Assignment —
Count, in the entries, the lines with "direction". Answer with the number only.

Available data —
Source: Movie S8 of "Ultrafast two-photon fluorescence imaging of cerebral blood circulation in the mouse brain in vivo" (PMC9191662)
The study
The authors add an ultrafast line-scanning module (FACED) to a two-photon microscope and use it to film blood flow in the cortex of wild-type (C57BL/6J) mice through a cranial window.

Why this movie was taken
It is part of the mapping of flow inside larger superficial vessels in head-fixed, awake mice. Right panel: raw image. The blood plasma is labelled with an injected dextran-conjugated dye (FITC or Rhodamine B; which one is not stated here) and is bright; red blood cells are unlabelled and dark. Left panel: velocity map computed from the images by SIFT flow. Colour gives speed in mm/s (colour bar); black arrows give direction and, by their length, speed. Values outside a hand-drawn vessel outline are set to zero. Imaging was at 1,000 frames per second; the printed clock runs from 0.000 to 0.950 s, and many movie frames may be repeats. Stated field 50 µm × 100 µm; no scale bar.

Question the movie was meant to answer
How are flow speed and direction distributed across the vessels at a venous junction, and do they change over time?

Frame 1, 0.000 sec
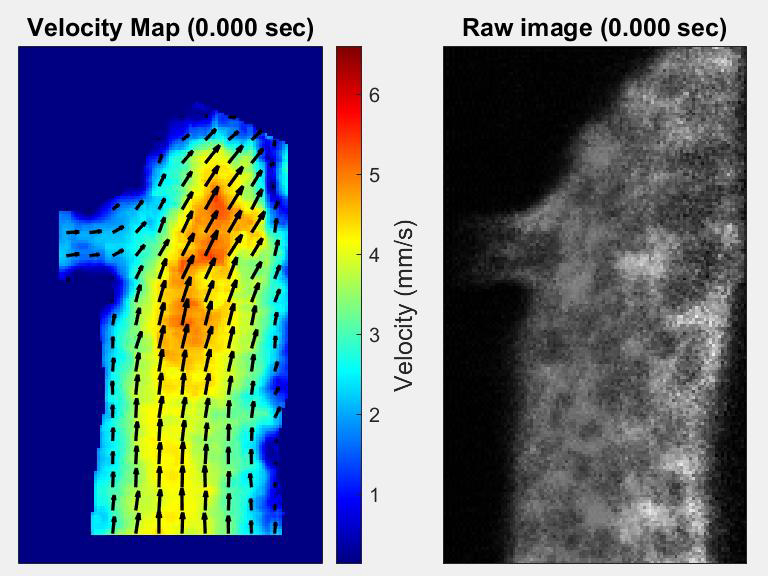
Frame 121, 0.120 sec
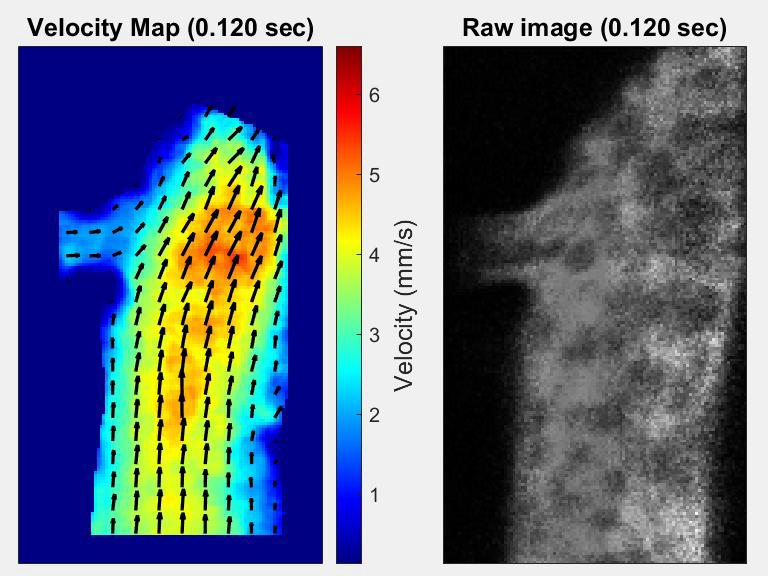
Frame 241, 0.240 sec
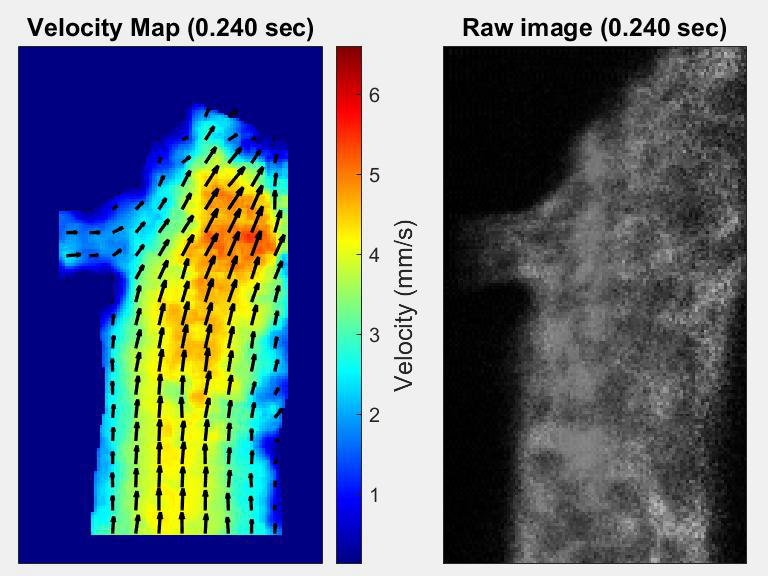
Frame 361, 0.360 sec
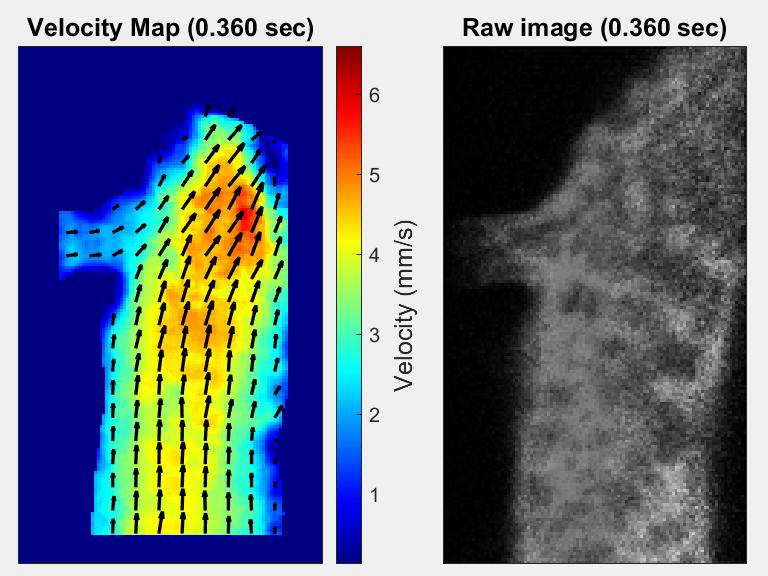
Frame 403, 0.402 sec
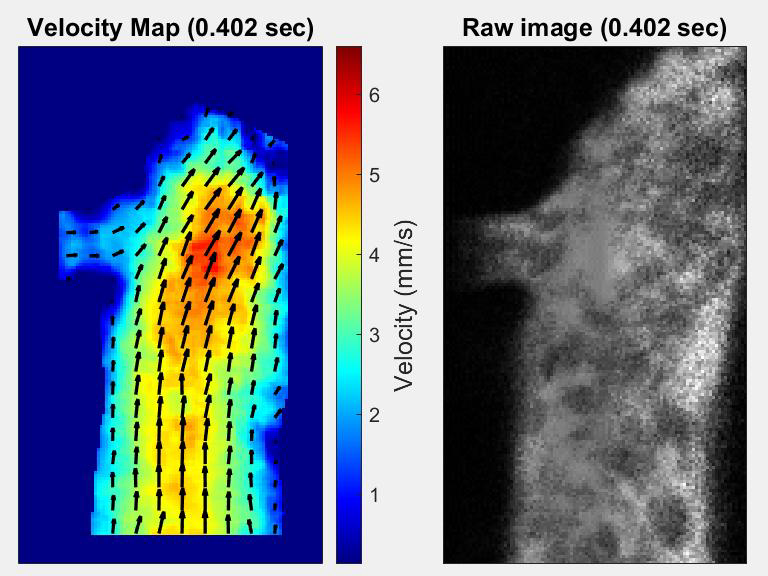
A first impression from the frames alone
A cortical vein and its 12 µm tributary carry a clear pulse of about 10 per second. Seen in frames: red cells followed in the raw images speed up and slow down nine times, with crests about 0.1 s apart and a trough-to-crest swing of about 9-10%. Troughs near 0.035, 0.135, 0.235, 0.335, 0.435, 0.635, 0.74, 0.84 and 0.937 s fit one steady period. Established: awake C57BL/6 hearts beat at about this rate, and arterial pulsation is usually thought to be strongly damped by the capillary bed. Inference: some of the heartbeat pulse is still present on the venous side, even in a small tributary. Brain motion along the trunk is a poor explanation: producing the axial swing of about 0.4 mm/s at 10 Hz would need about 6 µm of back-and-forth displacement, but the walls move by only about 0.1 µm. The question asked whether flow changes over time. The coloured map does not show this rhythm cleanly, so it is easily missed.

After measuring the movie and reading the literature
Heartbeat rhythm in a small brain vein
Red blood cells in a mouse brain-surface vein and its small side branch speed up and slow down by about a tenth, roughly ten times a second, most likely with the heartbeat, as the authors already reported for awake veins in general.

Missing first: no ECG goes with this movie, so that the heart drives the rhythm is inferred, and how the pulse reaches the vein is untested.

Blood leaving the cortex should have lost most of the arterial pulse. Here some remains. I tracked the dark red cells in the raw panel, ignoring the coloured map. Five of five regions in trunk, core, outflow and tributary peak at 9.8-9.9 Hz, with swings of 8.5-9.3% in trunk and core and 11% in the tributary, and each beats a matched noise null (p=0.002). Ten troughs about 100 ms apart include the first reader's nine. Brief tracking failures in the trunk near 735-770 ms were replaced by a running median, and the outflow amplitude is unreliable.

Motion does not explain it. Walls move 0.05-0.18 um at this rate, or about 6 um/s at most, against a speed swing near 0.4 mm/s. Up-and-down motion would narrow the tributary, yet its two edges move together. A frame-clock wobble was not directly tested, but the rhythm differs between recordings: arteriole S7 at 9.25 Hz with a 60% swing, venous S9 at 11.6 Hz and S11 at 8.6 Hz, all p=0.002. Venous S10 goes against a general claim: neither branch has a significant pulse (p=0.13, 0.20). So three of four venous junctions, this one included, pulse detectably.

The source paper already reports this. Its text ties venule flow to the cardiac cycle and says pulsatility is suppressed in awake mice. Fig. 2 shows an awake venule with a fundamental near 10 Hz and pulsatility indices of about 0.08-0.22; mine is about 0.12. Fig. 5E plots this very junction, described as more subdued. Human 7T work also finds 116 of 146 cortical veins pulsatile and favours passive pressure transmission.

Two small points go beyond the paper. My decoding of the SIFT map nearly loses the tributary rhythm (R2 0.01), while raw tracking shows it best (R2 0.76). This concerns the analysis, not the animal, and is partly limited by decoding colours. Second, the tributary may lead the trunk by about 6 ms (3-9 ms pooled). Only one of six trunk regions alone excludes zero, three of nineteen trough or peak pairs reverse the order, and S9's branches show no lag. I would not claim it without the deposited 1 kHz data. Overall: real, ordinary and already reported.

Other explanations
In-plane brain motion: below 1%. Edge motion gives about 6 um/s, some 60 times too little.
Up-and-down motion changing the depth at which the flow profile is cut: about 1%. For a parabolic profile a 10% swing needs a shift of about 0.3 radius from mid-plane, which would narrow the tributary by about 0.6 um and the trunk by over 1 um. The tributary edges move together, so its width changes by only about 0.02 um; trunk width by 0.08 um (amplitudes and phases in a check, arithmetic mine). Brightness has no 9.8 Hz peak.
Galvo amplitude wobble: below 1%; a 9% wobble would shift walls by micrometres.
Frame-clock wobble: about 2%, not directly tested. Different frequencies and sizes between movies, and no pulse in S10, speak against it.
Noise or clumps of cells: below 1%; p=0.002 in 5 of 5 regions.
SIFT or rendering artefact: excluded as the source; the raw images show the rhythm more clearly than the map.
Venous vasomotion: below 1% (established knowledge: far slower).

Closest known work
Nearest: PMC9191662 (source, opened). Same phenomenon, rate and size in awake mouse venules. It uses line scans of larger venules for spectra and gives no frequency for this junction.
PMC7214844 (opened at passages): 7T MRI, 116 of 146 human cortical veins pulsatile, small ones included; passive response to intracranial pressure favoured over passage through capillaries. Differs in species and scale.
PMC12576844 (opened at passages): human arterial-to-venous pulse delay, with venous sinuses compressed through fluid and tissue.
PMC10156610 (opened at passages): 10 kHz two-photon; heartbeat appears only as a source of motion in the passages found.
PMC7693336 (searched inside): no match for heart or pulsatility.
PMC6414623 (abstract only): retinal venous pulsation.
Left as new: only numbers for this junction, and that raw tracking recovers a tributary rhythm the published map nearly loses.

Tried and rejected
S10 as a repeat: rejected, p=0.13 and 0.20. A branch lag in S9: none. Trunk diameter pulsation: 0.08 um at 9.8 Hz, not the main variation (best fit at the 2 Hz lower limit), too small to claim. Brightness pulsation: 0.4%, no 9.8 Hz peak. The coloured map for the tributary: correlates only 0.32 with raw tracking; part of this may be my colour decoding of a narrow blue range. The commentary PMC9282448 could not be opened.

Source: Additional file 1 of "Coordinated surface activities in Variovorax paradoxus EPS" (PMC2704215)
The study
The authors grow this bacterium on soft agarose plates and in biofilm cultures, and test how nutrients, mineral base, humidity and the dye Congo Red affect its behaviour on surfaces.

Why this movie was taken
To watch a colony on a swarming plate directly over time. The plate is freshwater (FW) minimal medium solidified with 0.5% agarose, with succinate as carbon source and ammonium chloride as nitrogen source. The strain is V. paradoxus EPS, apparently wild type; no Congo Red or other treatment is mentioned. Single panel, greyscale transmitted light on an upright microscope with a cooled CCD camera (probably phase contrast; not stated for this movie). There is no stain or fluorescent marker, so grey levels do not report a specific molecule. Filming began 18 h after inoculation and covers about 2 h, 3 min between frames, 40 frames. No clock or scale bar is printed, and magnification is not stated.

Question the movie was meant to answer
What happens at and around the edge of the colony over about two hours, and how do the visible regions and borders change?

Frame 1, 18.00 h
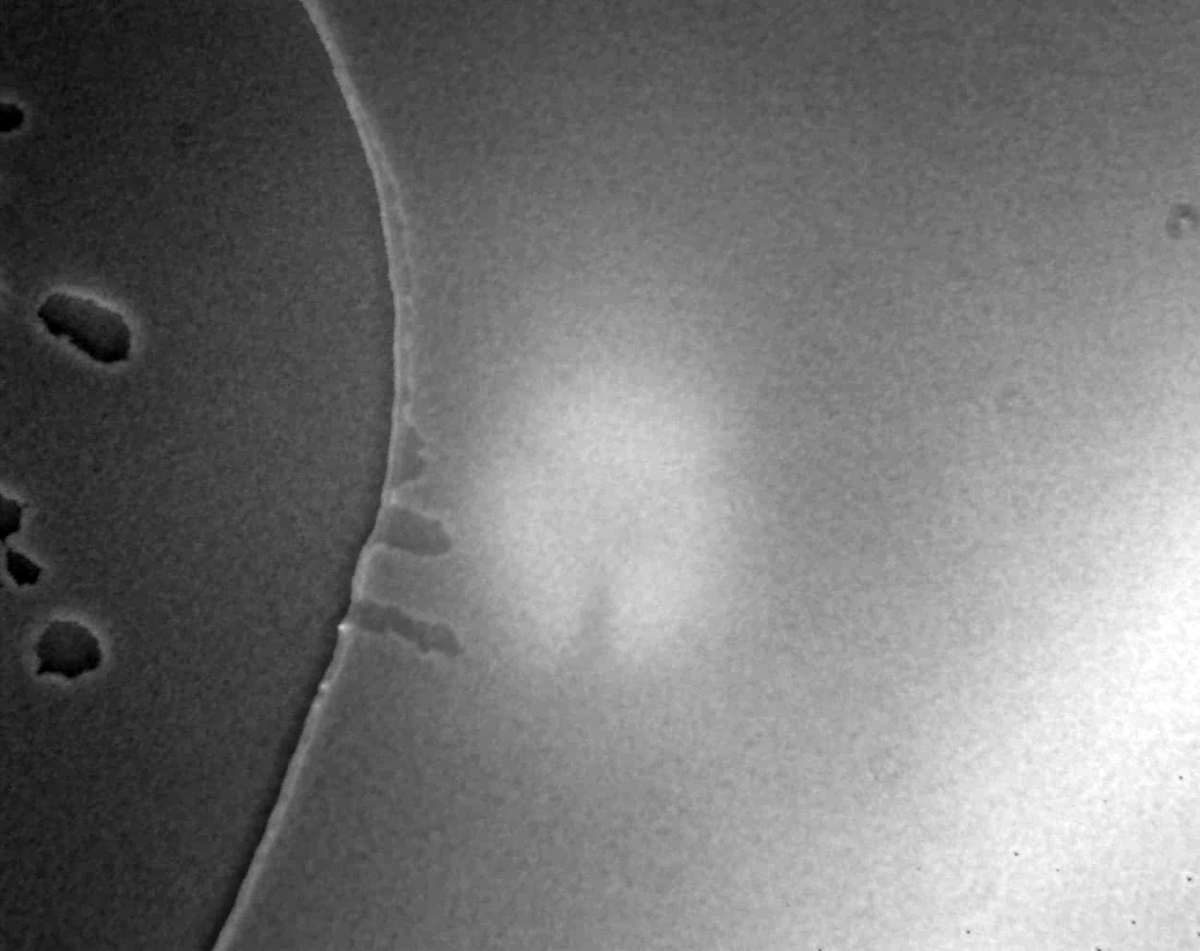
The system is a population of *Variovorax paradoxus* EPS, a motile soil bacterium, spreading over soft, moist agarose with succinate for carbon and energy and ammonium for nitrogen. In swarming bacteria generally, flagellated cells move in dense rafts within a thin liquid film. Secreted wetting agents lower surface tension, and osmolytes can draw water from the gel. Because cells are confined by that film, a colony edge can be held by capillarity until local wetting, cell density and propulsion let groups break through. The movie tests whether this margin advances as one front, as separate outgrowths, or not at all.

At 18 h, the territory on the colony side ends in a smooth, continuous rim, as expected of a liquid film or dense layer pinned at its edge. Two tongues and a smaller wedge already project onto the agarose beyond it. Their ragged outlines suggest packed cell groups, so breakout is probably local. Behind the rim lie isolated, irregular patches with bright halos, either thicker cell clusters or gaps in the layer; without a stain, one frame cannot decide, nor show whether cells fill the whole territory. Movement cannot be judged yet, and the broad brightness gradients are probably uneven illumination rather than cell density.

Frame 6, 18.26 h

Task solution —
2